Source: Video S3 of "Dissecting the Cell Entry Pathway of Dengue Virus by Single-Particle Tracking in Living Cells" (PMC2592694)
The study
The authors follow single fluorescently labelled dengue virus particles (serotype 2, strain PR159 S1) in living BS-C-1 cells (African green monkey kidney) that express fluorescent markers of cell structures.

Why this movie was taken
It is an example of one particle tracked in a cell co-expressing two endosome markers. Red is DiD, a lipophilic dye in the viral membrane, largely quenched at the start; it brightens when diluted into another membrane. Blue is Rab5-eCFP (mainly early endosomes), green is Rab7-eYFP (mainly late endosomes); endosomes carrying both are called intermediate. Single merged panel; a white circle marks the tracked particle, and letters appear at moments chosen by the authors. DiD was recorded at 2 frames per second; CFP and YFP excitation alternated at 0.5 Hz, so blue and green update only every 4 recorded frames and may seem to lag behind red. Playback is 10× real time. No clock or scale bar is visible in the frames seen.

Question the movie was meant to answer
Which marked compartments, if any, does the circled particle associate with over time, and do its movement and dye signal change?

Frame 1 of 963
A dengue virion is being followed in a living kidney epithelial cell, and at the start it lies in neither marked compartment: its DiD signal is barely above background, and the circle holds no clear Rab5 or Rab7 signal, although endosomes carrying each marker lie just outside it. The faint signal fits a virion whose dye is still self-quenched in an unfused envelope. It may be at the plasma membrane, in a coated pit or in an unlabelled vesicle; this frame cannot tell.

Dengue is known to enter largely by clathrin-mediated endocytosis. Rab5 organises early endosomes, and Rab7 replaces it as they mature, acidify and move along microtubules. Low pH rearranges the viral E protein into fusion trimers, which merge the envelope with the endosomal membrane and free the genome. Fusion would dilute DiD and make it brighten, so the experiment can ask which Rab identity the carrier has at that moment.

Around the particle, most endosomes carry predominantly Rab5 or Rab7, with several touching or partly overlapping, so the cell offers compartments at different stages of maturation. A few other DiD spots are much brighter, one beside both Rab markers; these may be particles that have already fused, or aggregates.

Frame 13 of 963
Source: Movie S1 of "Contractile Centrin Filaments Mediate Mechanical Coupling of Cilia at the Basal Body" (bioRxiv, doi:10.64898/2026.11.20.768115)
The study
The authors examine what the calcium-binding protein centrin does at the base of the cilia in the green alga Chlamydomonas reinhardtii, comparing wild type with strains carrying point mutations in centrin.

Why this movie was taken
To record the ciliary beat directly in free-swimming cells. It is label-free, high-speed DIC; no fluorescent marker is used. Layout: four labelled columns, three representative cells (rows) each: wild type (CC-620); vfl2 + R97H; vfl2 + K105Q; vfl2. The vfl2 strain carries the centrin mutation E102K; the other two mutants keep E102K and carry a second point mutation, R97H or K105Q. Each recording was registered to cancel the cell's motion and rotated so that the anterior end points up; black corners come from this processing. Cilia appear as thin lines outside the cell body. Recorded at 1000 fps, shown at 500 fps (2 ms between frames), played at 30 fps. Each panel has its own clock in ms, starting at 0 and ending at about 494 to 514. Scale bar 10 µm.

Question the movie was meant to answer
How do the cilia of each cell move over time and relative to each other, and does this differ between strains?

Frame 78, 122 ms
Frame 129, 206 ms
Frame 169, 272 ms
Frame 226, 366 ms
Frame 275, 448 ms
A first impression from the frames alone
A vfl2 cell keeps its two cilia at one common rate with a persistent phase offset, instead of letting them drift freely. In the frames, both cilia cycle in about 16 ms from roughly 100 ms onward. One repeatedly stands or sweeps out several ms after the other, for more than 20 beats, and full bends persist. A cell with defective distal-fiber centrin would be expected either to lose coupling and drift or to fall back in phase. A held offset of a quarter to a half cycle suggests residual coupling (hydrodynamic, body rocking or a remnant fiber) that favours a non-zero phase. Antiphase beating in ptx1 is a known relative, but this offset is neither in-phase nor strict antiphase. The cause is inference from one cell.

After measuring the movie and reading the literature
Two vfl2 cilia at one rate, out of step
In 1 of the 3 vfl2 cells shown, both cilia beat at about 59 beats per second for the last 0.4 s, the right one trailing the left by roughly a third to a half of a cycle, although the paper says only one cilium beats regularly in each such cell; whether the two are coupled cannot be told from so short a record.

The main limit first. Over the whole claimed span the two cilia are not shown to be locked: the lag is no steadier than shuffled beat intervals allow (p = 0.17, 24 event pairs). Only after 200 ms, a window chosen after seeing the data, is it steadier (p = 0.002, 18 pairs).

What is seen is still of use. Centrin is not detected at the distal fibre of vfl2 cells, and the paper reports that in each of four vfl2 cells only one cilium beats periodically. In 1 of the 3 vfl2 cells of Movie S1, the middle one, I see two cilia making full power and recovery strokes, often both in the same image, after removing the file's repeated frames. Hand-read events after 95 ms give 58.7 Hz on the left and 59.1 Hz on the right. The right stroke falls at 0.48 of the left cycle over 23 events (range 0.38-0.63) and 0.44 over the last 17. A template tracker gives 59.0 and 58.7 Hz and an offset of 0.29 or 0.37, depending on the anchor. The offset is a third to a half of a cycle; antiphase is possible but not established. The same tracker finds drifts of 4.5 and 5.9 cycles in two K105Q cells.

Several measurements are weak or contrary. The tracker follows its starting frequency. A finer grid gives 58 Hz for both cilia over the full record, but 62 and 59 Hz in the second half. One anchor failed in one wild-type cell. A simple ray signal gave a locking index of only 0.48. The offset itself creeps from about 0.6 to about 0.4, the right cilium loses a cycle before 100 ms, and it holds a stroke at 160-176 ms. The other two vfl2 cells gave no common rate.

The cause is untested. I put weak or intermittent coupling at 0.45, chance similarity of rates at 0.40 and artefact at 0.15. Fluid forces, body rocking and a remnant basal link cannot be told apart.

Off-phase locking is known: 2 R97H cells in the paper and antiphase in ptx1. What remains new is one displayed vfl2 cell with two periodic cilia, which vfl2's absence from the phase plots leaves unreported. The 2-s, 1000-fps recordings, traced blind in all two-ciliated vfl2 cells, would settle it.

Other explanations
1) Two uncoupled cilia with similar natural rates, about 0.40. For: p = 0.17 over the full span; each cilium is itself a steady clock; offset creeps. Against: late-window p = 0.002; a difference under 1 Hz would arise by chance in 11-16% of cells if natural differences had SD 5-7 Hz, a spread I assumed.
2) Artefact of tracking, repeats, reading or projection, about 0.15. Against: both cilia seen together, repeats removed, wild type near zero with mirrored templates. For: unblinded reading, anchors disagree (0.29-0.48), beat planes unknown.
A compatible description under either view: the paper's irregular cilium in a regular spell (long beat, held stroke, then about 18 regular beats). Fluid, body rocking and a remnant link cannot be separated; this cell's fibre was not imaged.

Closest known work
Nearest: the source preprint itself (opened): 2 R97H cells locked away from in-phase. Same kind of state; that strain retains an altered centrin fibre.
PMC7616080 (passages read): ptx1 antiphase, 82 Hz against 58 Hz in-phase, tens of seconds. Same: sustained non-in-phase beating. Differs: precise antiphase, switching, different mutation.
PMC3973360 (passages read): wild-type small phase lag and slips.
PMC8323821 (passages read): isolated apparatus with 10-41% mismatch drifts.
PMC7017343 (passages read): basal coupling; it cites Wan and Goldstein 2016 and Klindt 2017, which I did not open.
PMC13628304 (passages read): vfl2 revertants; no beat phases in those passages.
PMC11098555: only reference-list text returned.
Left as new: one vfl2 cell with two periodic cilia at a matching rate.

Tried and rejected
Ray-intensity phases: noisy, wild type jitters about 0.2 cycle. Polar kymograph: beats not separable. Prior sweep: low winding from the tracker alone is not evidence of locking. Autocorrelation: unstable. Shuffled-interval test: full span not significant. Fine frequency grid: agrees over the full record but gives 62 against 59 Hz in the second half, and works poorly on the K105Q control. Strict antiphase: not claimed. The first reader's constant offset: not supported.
# # # # #
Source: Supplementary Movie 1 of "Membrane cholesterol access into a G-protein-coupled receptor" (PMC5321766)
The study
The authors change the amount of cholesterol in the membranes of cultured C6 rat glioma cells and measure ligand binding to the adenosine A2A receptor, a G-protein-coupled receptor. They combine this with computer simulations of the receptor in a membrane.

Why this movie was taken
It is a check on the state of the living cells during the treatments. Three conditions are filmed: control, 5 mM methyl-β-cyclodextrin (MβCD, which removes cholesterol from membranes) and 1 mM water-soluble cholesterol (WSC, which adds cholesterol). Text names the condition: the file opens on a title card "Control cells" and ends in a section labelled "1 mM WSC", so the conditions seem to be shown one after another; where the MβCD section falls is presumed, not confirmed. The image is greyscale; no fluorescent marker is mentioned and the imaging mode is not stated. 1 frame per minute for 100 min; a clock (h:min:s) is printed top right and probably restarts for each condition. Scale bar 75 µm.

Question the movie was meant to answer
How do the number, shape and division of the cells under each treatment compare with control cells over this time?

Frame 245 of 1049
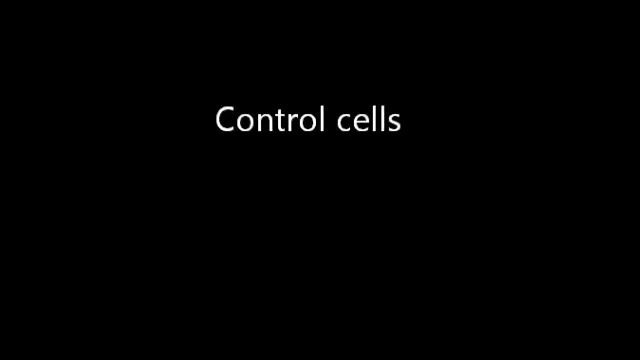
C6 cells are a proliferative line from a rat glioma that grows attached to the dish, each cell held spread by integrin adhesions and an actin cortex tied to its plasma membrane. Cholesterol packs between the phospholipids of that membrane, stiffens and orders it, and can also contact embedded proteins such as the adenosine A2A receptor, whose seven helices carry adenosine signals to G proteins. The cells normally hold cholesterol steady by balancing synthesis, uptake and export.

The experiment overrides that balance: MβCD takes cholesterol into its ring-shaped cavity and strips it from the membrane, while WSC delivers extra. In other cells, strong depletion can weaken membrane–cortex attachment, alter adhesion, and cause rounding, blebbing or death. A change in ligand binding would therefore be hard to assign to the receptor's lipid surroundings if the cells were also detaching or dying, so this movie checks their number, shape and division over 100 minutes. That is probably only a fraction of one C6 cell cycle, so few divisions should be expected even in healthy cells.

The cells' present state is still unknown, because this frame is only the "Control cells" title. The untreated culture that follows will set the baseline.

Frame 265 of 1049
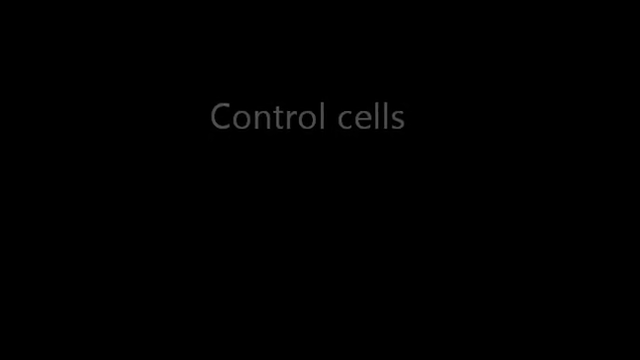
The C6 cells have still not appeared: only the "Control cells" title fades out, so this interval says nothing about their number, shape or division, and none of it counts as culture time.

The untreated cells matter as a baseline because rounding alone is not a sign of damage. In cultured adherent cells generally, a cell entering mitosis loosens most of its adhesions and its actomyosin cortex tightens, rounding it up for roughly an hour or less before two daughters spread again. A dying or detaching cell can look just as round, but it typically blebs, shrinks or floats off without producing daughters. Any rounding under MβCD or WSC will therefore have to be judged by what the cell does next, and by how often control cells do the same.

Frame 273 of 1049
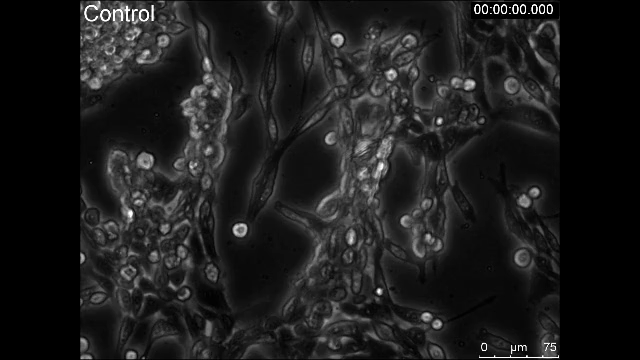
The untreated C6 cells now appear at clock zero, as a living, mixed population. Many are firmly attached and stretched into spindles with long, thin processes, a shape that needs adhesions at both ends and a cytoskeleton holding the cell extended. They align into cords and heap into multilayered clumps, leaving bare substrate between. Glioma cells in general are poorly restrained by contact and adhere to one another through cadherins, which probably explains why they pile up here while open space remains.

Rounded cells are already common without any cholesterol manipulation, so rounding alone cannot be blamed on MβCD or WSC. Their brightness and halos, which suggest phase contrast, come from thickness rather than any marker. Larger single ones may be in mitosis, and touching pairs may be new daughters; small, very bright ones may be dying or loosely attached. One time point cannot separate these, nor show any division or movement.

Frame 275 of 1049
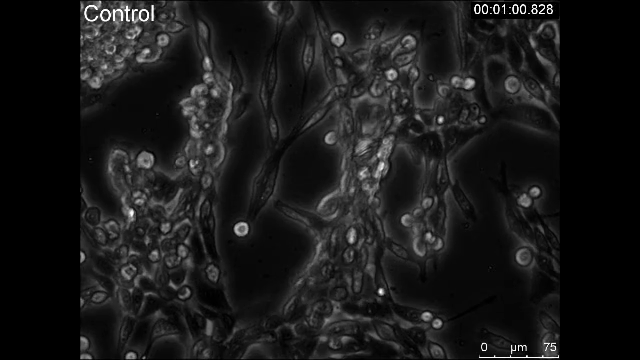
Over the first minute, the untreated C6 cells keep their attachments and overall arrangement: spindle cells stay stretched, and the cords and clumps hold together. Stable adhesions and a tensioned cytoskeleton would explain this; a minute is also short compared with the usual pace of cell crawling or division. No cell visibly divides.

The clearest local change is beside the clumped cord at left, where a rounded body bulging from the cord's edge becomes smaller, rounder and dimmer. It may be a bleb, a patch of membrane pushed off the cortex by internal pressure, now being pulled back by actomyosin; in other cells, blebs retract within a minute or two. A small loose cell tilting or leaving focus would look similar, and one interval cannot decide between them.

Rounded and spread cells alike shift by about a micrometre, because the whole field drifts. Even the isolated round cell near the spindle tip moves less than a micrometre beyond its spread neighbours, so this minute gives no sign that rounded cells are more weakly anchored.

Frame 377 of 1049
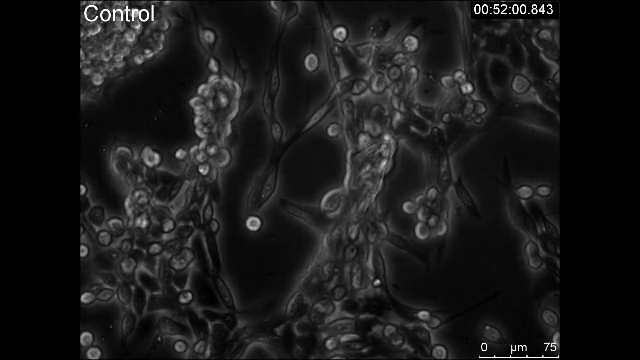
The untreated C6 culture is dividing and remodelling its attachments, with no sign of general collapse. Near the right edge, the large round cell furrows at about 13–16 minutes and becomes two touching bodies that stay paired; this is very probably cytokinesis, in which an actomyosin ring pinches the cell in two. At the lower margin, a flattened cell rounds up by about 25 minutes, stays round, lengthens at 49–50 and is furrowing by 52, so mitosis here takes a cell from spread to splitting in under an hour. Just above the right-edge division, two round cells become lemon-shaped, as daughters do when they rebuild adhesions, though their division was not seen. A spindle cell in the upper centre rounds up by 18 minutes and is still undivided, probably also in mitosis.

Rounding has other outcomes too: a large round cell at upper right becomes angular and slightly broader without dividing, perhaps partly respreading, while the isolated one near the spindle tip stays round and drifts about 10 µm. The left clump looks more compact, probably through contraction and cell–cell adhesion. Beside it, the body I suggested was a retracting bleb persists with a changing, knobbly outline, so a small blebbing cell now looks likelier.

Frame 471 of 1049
# # # # #
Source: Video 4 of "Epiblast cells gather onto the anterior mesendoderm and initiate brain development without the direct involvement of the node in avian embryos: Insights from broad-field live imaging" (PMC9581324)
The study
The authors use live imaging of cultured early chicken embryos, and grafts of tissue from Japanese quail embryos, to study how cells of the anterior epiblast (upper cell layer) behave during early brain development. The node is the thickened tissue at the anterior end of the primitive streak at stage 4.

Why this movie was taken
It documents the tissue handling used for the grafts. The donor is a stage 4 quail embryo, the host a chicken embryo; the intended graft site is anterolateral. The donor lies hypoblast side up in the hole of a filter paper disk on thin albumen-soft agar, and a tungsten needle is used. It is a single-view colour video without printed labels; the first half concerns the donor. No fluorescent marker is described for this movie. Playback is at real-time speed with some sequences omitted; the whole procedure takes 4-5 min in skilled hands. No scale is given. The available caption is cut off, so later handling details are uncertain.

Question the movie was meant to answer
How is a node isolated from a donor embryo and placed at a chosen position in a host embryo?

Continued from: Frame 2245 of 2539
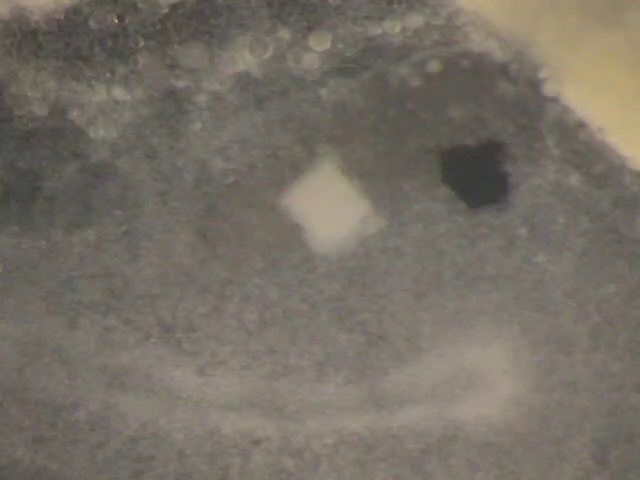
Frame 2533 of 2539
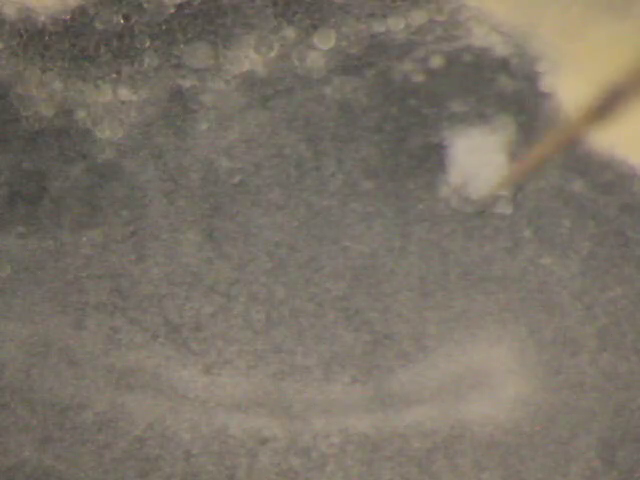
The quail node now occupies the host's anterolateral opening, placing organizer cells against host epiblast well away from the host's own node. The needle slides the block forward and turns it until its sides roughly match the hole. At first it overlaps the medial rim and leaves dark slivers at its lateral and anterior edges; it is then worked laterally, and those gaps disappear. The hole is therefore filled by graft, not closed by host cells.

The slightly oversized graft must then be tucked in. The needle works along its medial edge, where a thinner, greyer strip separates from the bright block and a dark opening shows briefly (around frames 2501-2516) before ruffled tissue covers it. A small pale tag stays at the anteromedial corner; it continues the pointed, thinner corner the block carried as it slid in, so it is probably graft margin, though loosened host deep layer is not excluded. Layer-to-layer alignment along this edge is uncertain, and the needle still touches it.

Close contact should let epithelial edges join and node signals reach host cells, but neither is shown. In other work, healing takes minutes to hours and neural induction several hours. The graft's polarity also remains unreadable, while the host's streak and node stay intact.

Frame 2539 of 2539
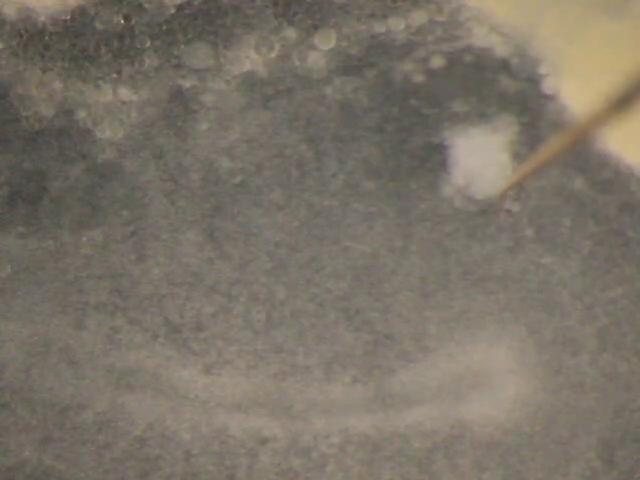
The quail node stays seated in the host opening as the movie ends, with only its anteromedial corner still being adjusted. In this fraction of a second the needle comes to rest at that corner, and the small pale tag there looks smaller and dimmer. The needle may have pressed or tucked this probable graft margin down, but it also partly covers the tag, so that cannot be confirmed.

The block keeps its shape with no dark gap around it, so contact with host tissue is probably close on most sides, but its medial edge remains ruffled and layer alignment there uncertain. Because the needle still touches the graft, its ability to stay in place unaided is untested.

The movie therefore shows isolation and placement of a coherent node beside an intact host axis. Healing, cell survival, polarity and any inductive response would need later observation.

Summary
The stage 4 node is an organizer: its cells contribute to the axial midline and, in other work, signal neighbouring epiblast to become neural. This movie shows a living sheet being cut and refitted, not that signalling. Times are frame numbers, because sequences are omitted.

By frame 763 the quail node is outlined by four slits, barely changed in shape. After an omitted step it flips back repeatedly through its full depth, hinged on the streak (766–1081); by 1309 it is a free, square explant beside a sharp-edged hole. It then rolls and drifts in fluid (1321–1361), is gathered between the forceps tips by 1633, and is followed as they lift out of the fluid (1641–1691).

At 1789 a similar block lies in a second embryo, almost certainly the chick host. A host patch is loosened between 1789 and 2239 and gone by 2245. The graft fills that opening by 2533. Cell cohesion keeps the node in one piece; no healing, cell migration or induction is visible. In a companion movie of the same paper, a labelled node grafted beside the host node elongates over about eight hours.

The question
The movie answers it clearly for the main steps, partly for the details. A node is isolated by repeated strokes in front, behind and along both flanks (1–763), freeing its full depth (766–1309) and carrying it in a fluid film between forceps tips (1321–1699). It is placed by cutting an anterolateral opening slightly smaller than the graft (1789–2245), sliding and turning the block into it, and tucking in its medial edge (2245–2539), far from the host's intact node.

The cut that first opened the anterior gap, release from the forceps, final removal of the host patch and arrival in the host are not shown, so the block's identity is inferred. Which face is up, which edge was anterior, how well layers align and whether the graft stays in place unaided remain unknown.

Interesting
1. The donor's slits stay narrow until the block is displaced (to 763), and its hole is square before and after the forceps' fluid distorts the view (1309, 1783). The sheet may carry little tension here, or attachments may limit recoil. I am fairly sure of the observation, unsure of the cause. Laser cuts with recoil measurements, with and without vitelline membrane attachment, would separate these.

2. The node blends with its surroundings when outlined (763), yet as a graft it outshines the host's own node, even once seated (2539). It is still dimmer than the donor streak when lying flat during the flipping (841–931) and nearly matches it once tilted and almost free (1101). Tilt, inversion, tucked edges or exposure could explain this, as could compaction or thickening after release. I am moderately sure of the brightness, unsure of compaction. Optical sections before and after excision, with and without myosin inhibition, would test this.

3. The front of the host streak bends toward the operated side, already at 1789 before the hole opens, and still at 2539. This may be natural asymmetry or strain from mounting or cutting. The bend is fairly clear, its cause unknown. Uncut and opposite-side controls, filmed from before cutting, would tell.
# # # # #
◆ **Work to be completed**
Copy out each line of the records where the string "brain" appears.

◆ **Task output**
Source: Video 4 of "Epiblast cells gather onto the anterior mesendoderm and initiate brain development without the direct involvement of the node in avian embryos: Insights from broad-field live imaging" (PMC9581324)
The authors use live imaging of cultured early chicken embryos, and grafts of tissue from Japanese quail embryos, to study how cells of the anterior epiblast (upper cell layer) behave during early brain development. The node is the thickened tissue at the anterior end of the primitive streak at stage 4.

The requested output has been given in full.